秦弈点点头:“确实……我也一直觉得它说的话怪怪的,有很多说不通的地方。除非它真是个傻白甜……可它一旦离开音乐的时候,真不像傻白甜。”
狗子沉吟道:“所以给我的感觉,它像是故意支开我,或者是骗我去送死似的。”
“可是……”秦弈神色古怪地问它:“你现在只是乾元,为什么会让一个无相特意支开你?”
狗子直了眼睛,想了半天,忽然道:“坏了,可能大家有了误会。”
“什么?”
“我听见那么重要的门的所在,既不吃惊,又不贪婪,冷静告诉它考虑考虑,我特么还是饕餮么我!他们肯定认为我图啥来着……”
秦弈:“……”
两人觉得好像找到了什么关键,还没来得及再讨论两句,周围就传来了各种各样的乾元之息,领头的是一个龙头巨翅的生物,神色冷厉地怒喝:“饕餮,到底是谁派你来的,出来吧。”
三大王嘲风。
其余全是龙子,熟人睚眦和貔貅都在其中,除了囚牛霸下椒图没来,其他六个都在这了。
狗子眨巴着眼睛,小心翼翼道:“如果我说这是误会,你们信吗?”
秦弈抚额……搞了半天,自己这边一直在猜疑对方有什么不好的意图,其实对方也在这么猜他们。
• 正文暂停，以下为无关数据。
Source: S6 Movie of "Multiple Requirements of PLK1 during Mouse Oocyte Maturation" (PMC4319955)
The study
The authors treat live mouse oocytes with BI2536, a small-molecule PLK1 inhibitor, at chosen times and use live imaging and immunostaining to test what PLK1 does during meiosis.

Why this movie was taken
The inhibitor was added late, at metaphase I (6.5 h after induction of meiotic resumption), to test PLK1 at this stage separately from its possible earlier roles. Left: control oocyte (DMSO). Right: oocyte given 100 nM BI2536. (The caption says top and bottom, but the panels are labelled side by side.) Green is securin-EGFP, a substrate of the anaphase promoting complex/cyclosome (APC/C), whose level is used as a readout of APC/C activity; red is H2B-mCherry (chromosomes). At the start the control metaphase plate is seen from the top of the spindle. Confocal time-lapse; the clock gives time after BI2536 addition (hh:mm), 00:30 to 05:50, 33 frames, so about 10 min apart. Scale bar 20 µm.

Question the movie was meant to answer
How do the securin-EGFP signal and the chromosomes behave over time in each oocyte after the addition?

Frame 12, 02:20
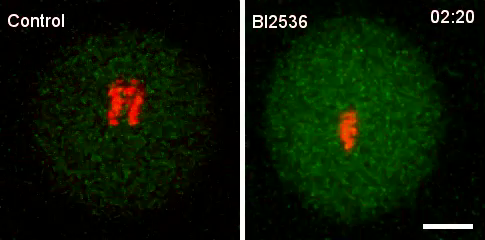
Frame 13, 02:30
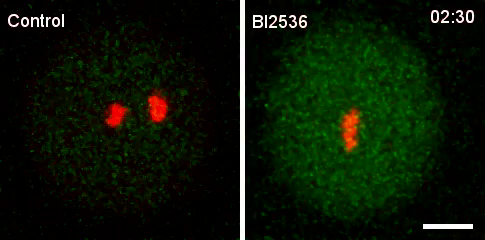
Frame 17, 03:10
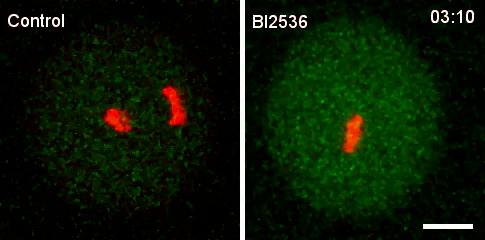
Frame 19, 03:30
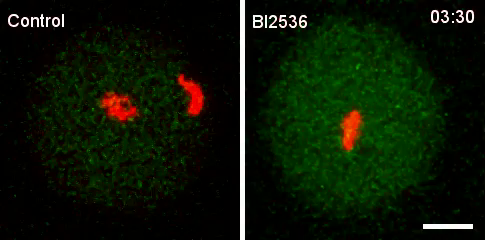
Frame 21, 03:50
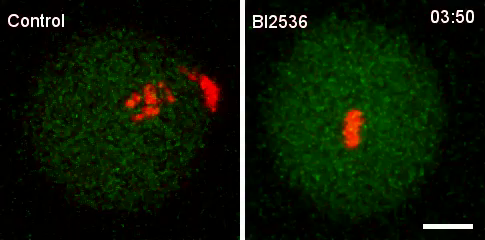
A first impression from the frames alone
The treated oocyte's flat securin plateau may hide continued partial APC/C activity. Seen: treated securin-EGFP stays near 75 to 60% of its start from 02:10 to 05:50 and never rises, whereas the control rebuilds from about a fifth to more than 80% between 02:30 and 05:50. Inference: if the treated oocyte makes securin-EGFP at a similar rate and APC/C were fully off, its signal should climb well above its start over these hours. A flat or slowly falling level then implies substantial turnover, so PLK1 inhibition would leave a throttled APC/C that cannot push securin below the separase threshold, not a silent one. Two alternatives are weaker translation of the injected message under the drug, and higher synthesis specific to meiosis II in the control.

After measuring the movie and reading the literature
Does a flat securin level hide continuing destruction?
In one mouse egg cell given a PLK1 blocker late in its first division, an anaphase-blocking protein falls by about a third and then drifts slowly down instead of rebuilding; the original paper already plots this, and nothing here tests whether the level is held by hidden destruction or by destruction having nearly stopped.

The tests that would decide this finding cannot be run on these movies: there is no cycloheximide or proteasome block on the plateau and no non-degradable securin. The cause of the flat level is therefore untested.

What is seen is clear in the one treated oocyte. Its securin starts to fall when the control's does, at 01:20-01:30, but at about 0.20 rather than 0.68 per hour. It bends near 0.72 and drifts down at 0.042 +/- 0.006 per hour to about 0.6, while the control falls to 0.22, divides and rebuilds to 0.84. Saturation and movement do not explain this; bleaching may explain part of the drift. In all 3 non-dividing BI2536 oocytes I measured that had lost securin, it was not rebuilt.

The paper already reports the core. Figure 6D plots the plateau for its treated group, from about 0.72 to 0.65, and Figure 6E the slower degradation. The text concludes that PLK1 is needed for full APC/C activation. Left over is whether the later level is a balance of synthesis and destruction.

That step needs treated oocytes to make securin as fast as the control rebuilds it. The paper's other data speak against assuming so. With BI2536 from the start, read by the authors as APC/C not activated, securin gains perhaps 0.02 per hour. The control here rebuilds at 0.206 per hour, about four times the Figure 6D mean, and the S7 control stays nearly flat in meiosis II. The plateau then needs a rate constant anywhere from 0.07 to 0.4 per hour (inference).

Several results favour the first reader. Securin turns over in meiosis I when synthesis is blocked (PMC8280194), so a flat level is not proof of inactivity. BI2536 did not significantly reduce a cyclin B1 reporter's translation (PMC11190569) or change 4E-BP1 phosphorylation (PMC5462087). H2B-mCherry keeps rising here, and one dividing BI2536 oocyte in S7 regains about as much securin as its control. A further rival is APC/C closed again by Emi2, whose removal in meiosis I needs PLK1 (PMC11811201). Fits cannot separate balance from shut-off.

The threshold claim is weakened by Figure 7D, where non-dividing treated oocytes reach the control minimum after MG132 release.

Verdict: observation confirmed and already plotted; hidden turnover possible, not shown.

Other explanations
(1) The first reader's balance, with substantial APC/C activity hidden by synthesis: about 30%. For: 100 nM BI2536 did not significantly lower Ccnb1 reporter translation, though it trended down (PMC11190569), nor alter 4E-BP1 phosphorylation (PMC5462087); H2B-mCherry rises; securin turnover in meiosis I is documented; the S7 BI2536 oocyte with abnormal segregation regains about as much securin as its control (0.2 to 0.36), although a shared step near 5 h in several S7 traces inflates this. Against: flat securin also occurs with BI2536 alone and in the S7 control in meiosis II.
The rest can coexist, so percentages are for a contribution. (2) Higher synthesis in meiosis II, making the control an invalid reference: about 50%; the rise is 0.206 per h here, about 0.05 in the Fig 6D mean and near zero late in S7. (3) Weaker translation under BI2536: about 15%; checks speak against it, but tested other messages and earlier treatment. (4) APC/C re-inhibited by Emi2, whose removal in meiosis I needs PLK1 (PMC11811201): about 30%; no Emi2 data here. (5) SAC reactivation: about 10%; the plate stays aligned. (6) Bleaching behind part of the drift: about 30%; fitted 0.064 +/- 0.013 per h, no direct control.

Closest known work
Nearest: PMC4319955 (the source, opened): the same curve and the same conclusion of incomplete APC/C activation. Left over as new: only the untested question of what holds the later level. PMC8280194 (passages opened): cycloheximide reveals securin turnover in mouse meiosis I, and nocodazole slows but does not abolish loss; same principle, no PLK1 inhibitor in the passages read. PMC6770151 (passages opened): proTAME stabilises securin and washout gives slow loss, read as incomplete APC/C activation; different inhibitor. PMC2947999 (passages opened): low Cdc20 gives inefficient securin and cyclin destruction and late anaphase; genetic. PMC11811201 (passages opened): PLK1-dependent Emi2 degradation in meiosis I, frog and mouse; no matching securin plateau read. PMC11190569 and PMC5462087 (passages opened): BI2536 has little effect on the translation readouts tested. PMC9993042 (passages opened): BI2536 in late metaphase I, cortical actin; no securin found. PMC9818836 (review, passages opened).

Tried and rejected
Saturation, drift and focus loss as the cause of the flat level: not supported. Single decay to zero: fits worst. Model fits as a decision between balance and shut-off: tie once bleaching is allowed. Pre-onset slope as a synthesis rate: too noisy, control 0.066 +/- 0.068, BI2536 -0.054 +/- 0.059 per h. H2B-mCherry as proof of translation: suggestive only. S7 as a quantitative synthesis reference: display blended with DIC and a shared step near 5 h. S5 early slopes: the imaged volume follows the chromosomes and early frames dip, so they are rough.

在自己眼中对方的表现很怪异,可在对方眼中,你们才是鬼鬼祟祟居心叵测呢!
那臭毛球可是饕餮,饕餮是好东西吗!你把最恶毒的猜疑加在它身上,大概也不会有什么偏差的。囚牛试探之后更加确定有猫腻,于是大概在他秦弈和师姐去宫室的路上,囚牛就已经在外面做好安排了。
想到这里真是哭笑不得,然而怎么解释?
居云岫宫室之外,一人一牛还在研究新的乐器,大家又奏了几曲,居云岫很是惊叹:“我这师弟,真不知道哪来这么多奇思妙想,当初的漫画,如今这些新乐器……”
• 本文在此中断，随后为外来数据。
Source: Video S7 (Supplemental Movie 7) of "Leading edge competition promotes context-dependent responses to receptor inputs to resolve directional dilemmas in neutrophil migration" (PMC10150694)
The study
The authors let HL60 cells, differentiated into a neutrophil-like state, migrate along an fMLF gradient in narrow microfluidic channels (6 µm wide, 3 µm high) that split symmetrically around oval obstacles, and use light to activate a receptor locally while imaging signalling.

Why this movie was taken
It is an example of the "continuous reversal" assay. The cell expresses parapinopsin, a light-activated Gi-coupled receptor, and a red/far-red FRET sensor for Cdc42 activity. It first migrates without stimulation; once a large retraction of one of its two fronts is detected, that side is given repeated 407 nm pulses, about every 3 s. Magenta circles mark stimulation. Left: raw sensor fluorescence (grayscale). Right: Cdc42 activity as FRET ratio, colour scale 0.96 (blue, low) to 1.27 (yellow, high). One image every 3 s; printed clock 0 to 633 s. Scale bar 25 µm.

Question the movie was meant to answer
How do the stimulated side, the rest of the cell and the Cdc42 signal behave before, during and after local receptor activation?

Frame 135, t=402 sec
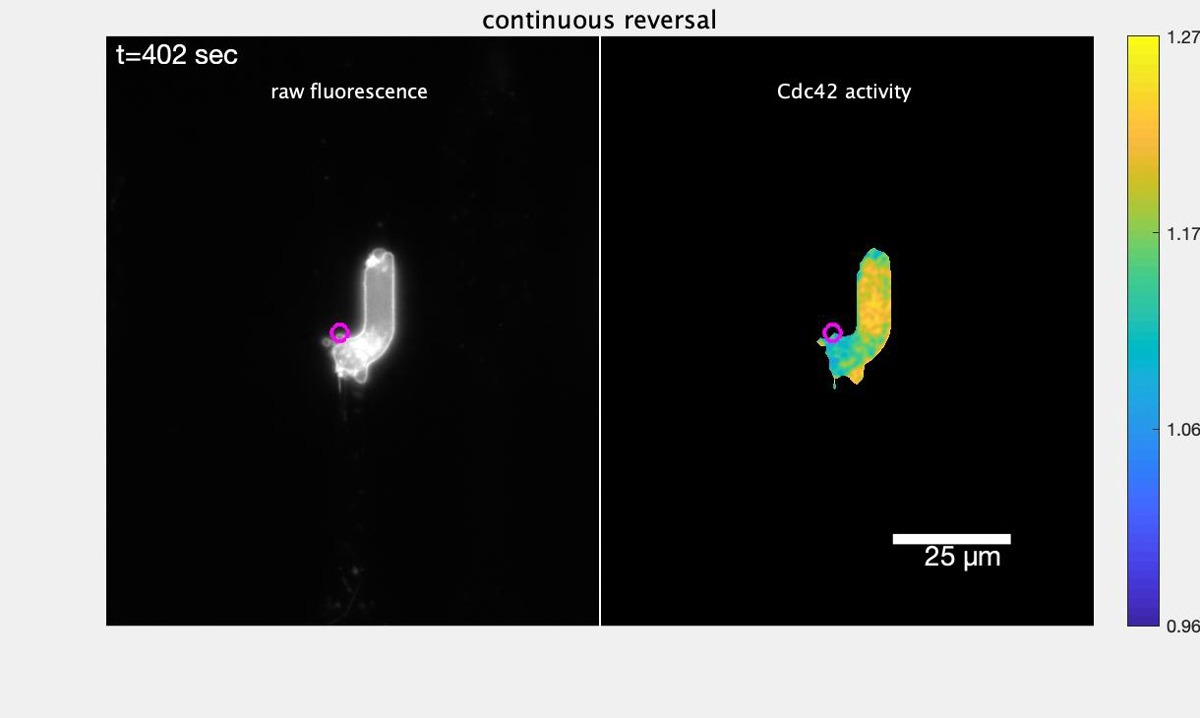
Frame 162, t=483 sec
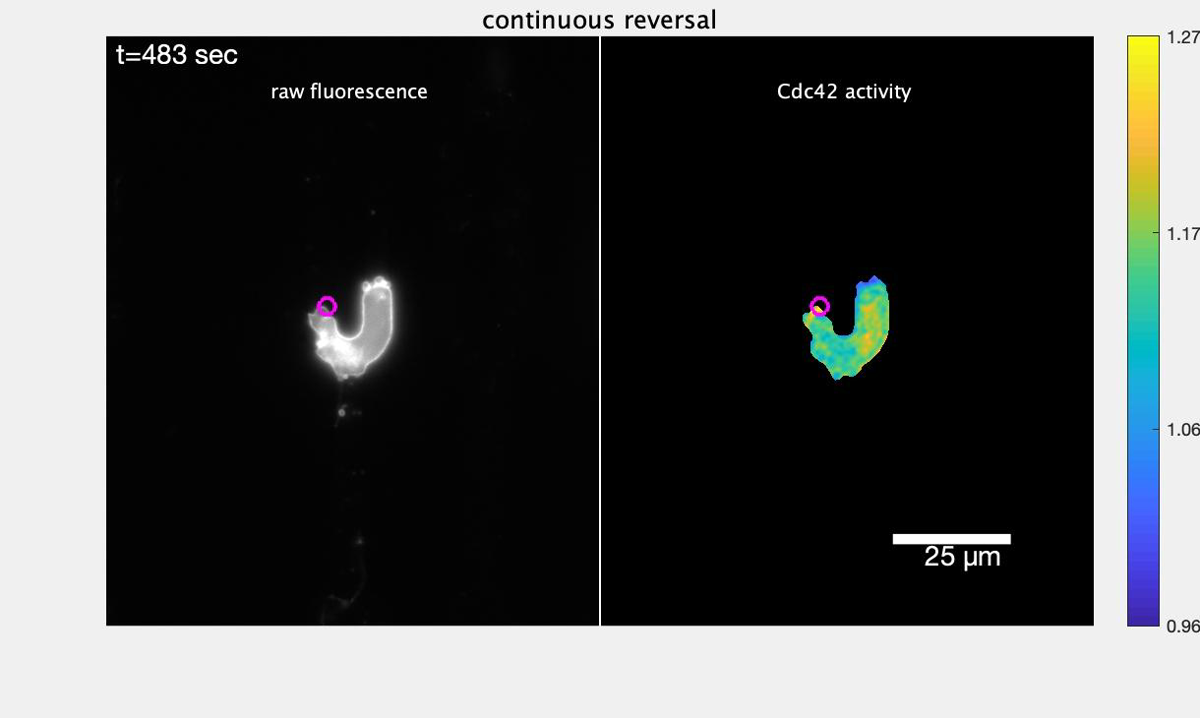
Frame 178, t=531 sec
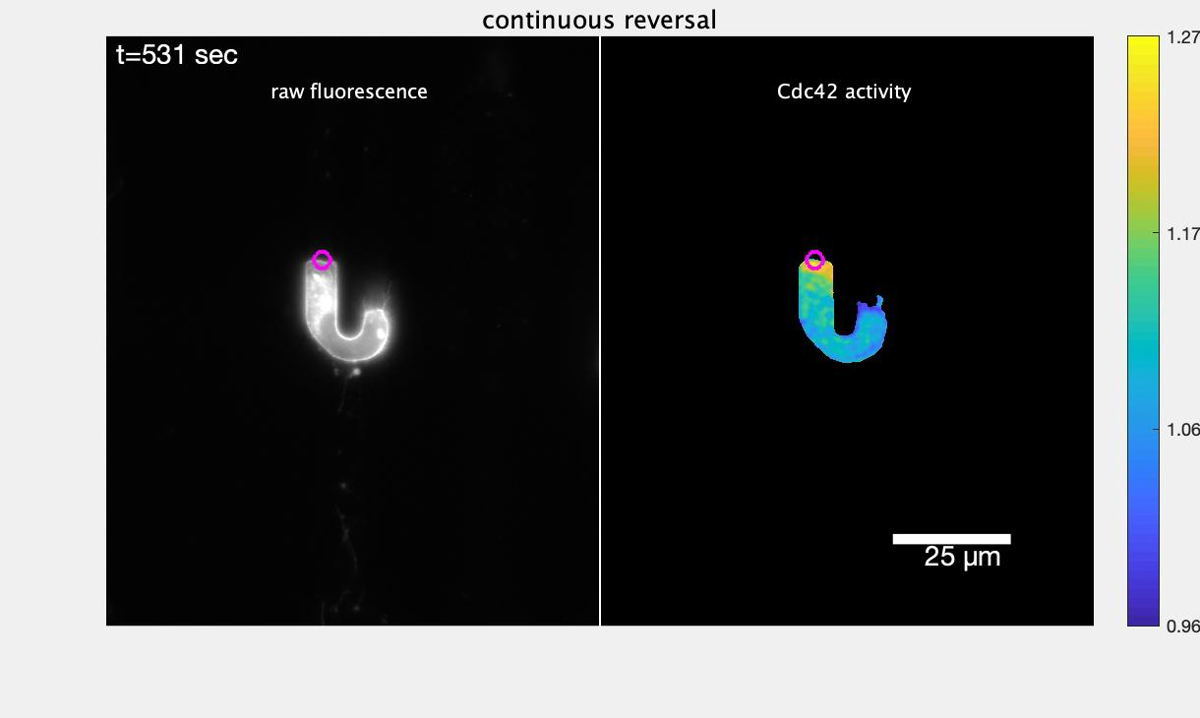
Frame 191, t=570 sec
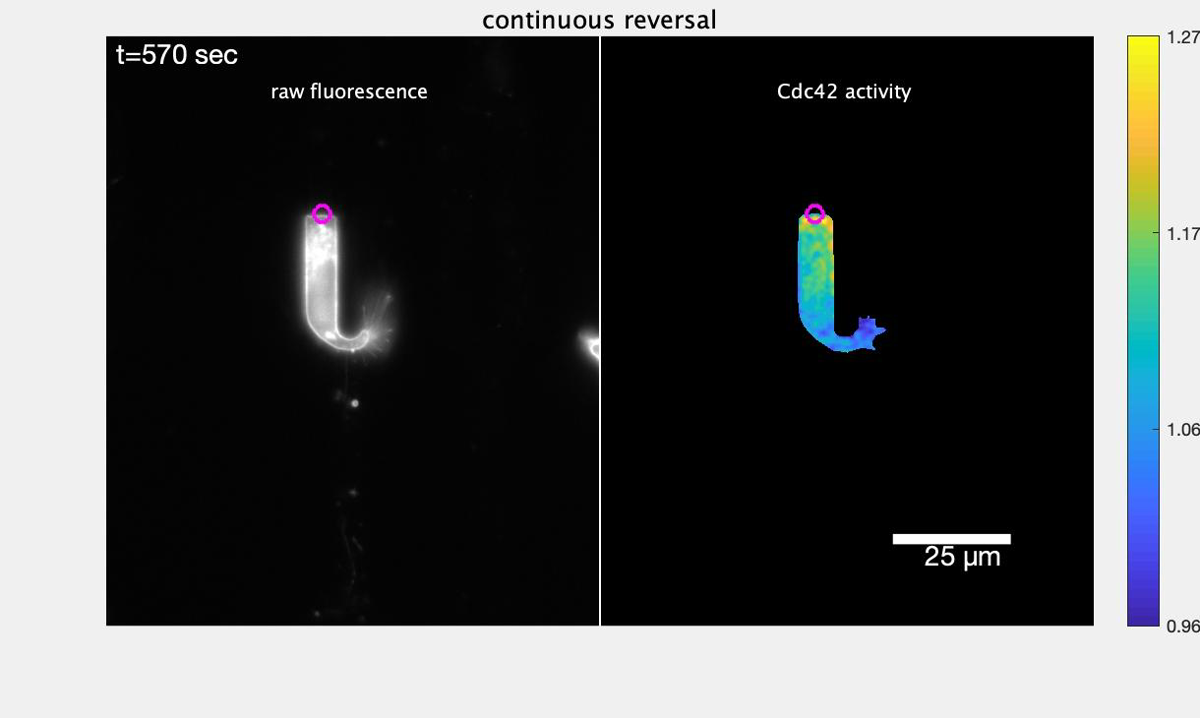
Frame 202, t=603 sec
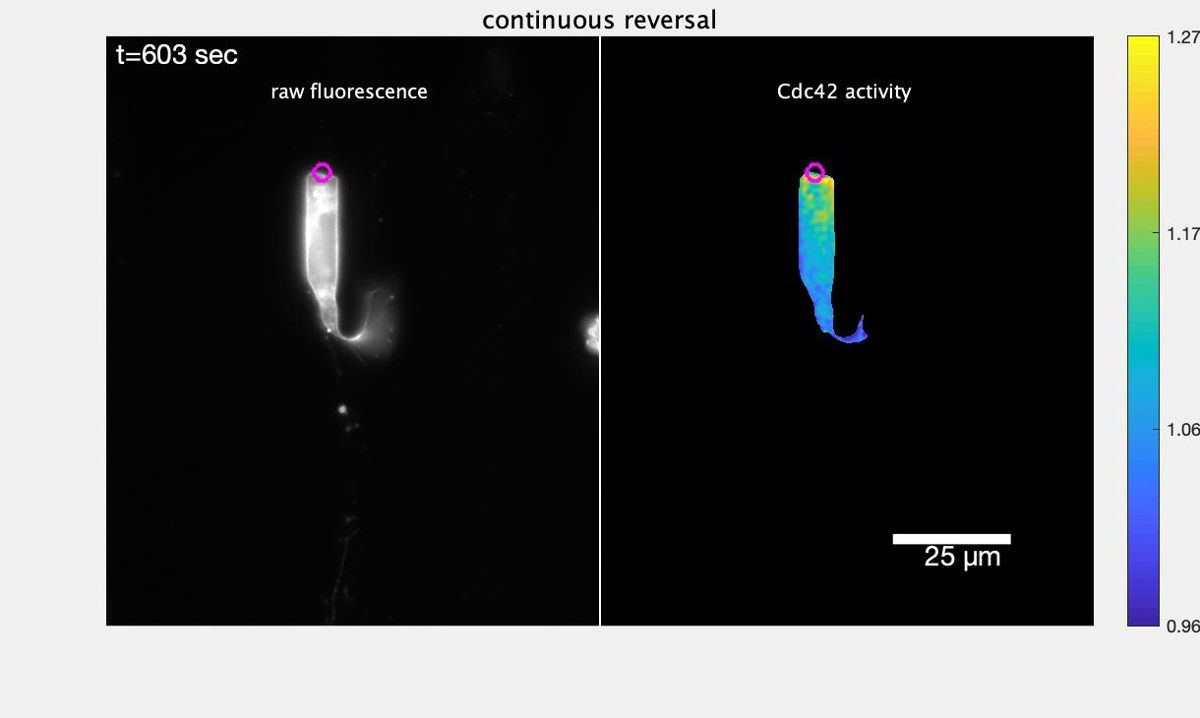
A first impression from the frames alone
Cdc42 collapses across the cell within about 20 s as the new front sets off. Seen: at 504 s the U-shaped cell is high in the stimulated arm and at the bend. By 522 s the bend and old arm are low while the stimulated tip stays near 1.2 and advances; the earlier notes put the mean ratio at 1.17 before and 1.10 after. The high zone fades in place and does not visibly travel to the new tip. Inference: a switch-like global inhibitor, such as membrane tension or restored rear contractility, engages once one edge really moves. Front motion would then end the depolarized state instead of merely following it.

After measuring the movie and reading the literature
Cdc42 drops outside the tip as front accelerates
In one light-steered neutrophil-like cell, a front-promoting signal that had been high over most of the cell for minutes fell within about 20 seconds away from the stimulated tip, just as that tip sped up two- to three-fold and the cell began to stretch, but the movie cannot say which caused which.

What this movie cannot give comes first. It is one cell, imaged every 3 s, without a tension, myosin or actin read-out, so the cause of the event is untested.

The event itself is real. After losing one front and being stimulated there, the cell stalled for about five minutes with Cdc42 activity raised over most of its body. Around 504 s the whole-cell median fell from 1.165 to 1.096 in about 22 s, the largest such fall in the film and nine times the frame jitter. Brightness and background do not explain it: a larger change in both, earlier, left the ratio flat.

Two parts of the description need narrowing. The fall spares the stimulated tip and barely touches the arm behind it; the bend, old arm and old tip lose about 0.09, nearly together. And the tip did not first move then. It had crept forward for over 100 s and now sped up 2.3- to 3.5-fold.

Tip speed-up, start of arm stretching and start of the ratio fall all lie at 502-504 s, and a bootstrap cannot order them. Stretching is therefore a fair candidate, but it is not enough: the ratio is half-way down after only about 2 um of extension, and similar lengths earlier went with a high ratio. The reader's tension switch is one possibility. Another is that the light spot, long parked near the body, leaves with the tip, since responses to this receptor fade quickly without light.

In five other movies no fall is as large in ratio units. Scaled to colour range, S5 and S9 reach 14% against 19% here, so the event is less exceptional than it looks. In S9, the one other reversal, the edge turns at 88 s and a smaller fall begins at 94 s.

The source prints this cell at 501, 516 and 531 s without comment, and its edge averages show direction changing before Cdc42 polarity. It argues for mechanical coupling. The nearest paper opened, PMC8595366, reports the same order in straight channels, with the old front reacting only once the cell is stretched. What remains new is the speed and near-synchrony of the distal fall in one stalled cell. I call it a clear example of known repolarization, of modest interest, with causality open.

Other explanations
1. The reader's: real front motion switches on a global inhibitor such as membrane tension (about 15%). For: common onset, near-synchronous distal fall, published tension work in these cells; in S9 the edge turns before the ratio falls. Against: the tip had advanced slowly for over 100 s without collapse; tip and ratio onsets cannot be ordered in S7; the fall is not global.
2. End of receptor-driven activation of the cell body (about 15%). For: the spot stayed about 6-10 um from the centroid for some 350 s, then left with the tip, 9.7 um at 504 s to 12.2 um at 522 s; responses to this receptor attenuate at once when pulses stop. Against: ratio was as high at 9-10 um at 216-270 s; in S5 the ratio kept rising for over 20 s after its pulses ended. Not excluded.
3. Rear contractility returns first (about 7%). For: one old-arm segment starts early, 494 s [492-498], and the old-arm ramp fit starts at 494 s. Against: old-edge retraction slows at 509 s.
4. Imaging artefact (about 3%). For: whole-cell frame-to-frame jitter exists. Against: regional pattern, size 9 times jitter, and the earlier brightening without a fall.

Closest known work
Nearest: PMC8595366 (opened, keyword passages). 78 optogenetic reversals in straight channels: direction flips at 27 s, Cdc42 cross-point at 51 s, the old front falls only after the stimulated rear is high, and distant effects appear once the cell is stretched. Same order and proposed coupling; it measures edges, from a polarized start. 
PMC10150694 (source, opened): this cell, edge averages only. 
PMC8595684 (opened, keyword passages): Cdc42 undershoots baseline within about 25 s of a global light pulse; negative regulation is partly actin-dependent, largely not. Same time scale, different set-up. 
PMC13279283 (opened, keyword passages): Rac-driven protrusion raises tension and activates Rho at the far side; Cdc42 was not the read-out. 
PMC4900667 (search abstract only): tension as a long-range inhibitor of actin assembly. 
Left as new: the speed and near-synchrony of the distal fall out of a stalled high-Cdc42 state, in one cell.

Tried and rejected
Travelling wave to the new tip: not seen. Brightness or background cause: rejected by the earlier brightening. My first reading that stretching comes too late to matter is withdrawn: it rested on a noisy skeleton length; edge positions show stretching starts at 504 s, with the fall. Stretch as sole cause remains unsupported. Lead or lag of motion: tested by bootstrap, unresolved. Tests that cannot be run here: 1-s imaging, many aligned reversals, tension or myosin probe, actin block. Checks (error) and 19 (no output) were redone as 16 and 24.

囚牛也渐渐从沉迷之中清醒,笑道:“此人学识品貌都堪为你的道侣,就是太心大了。”
“呃?怎么说?”
“他居然对饕餮跟朋友一样,真不知道怎么想的……”
清茶两眼圈圈:“可是球球很可爱啊。”
囚牛摆摆手:“那可是饕餮,做什么花招都别信。我已试探过,它连门都不贪,当然是藏着更大的谋算。门你们或许不知道,那玩意的重要性,足以让一个君子成为小人,何况饕餮?它那表现……”
居云岫怔了怔。
门……如果因为这个原因的话,难道不是在秦弈戒指里看惯了?
“你误会了,牛牛!”居云岫一跃而起,一把掐着它的脖子:“你做了什么,快去救人!”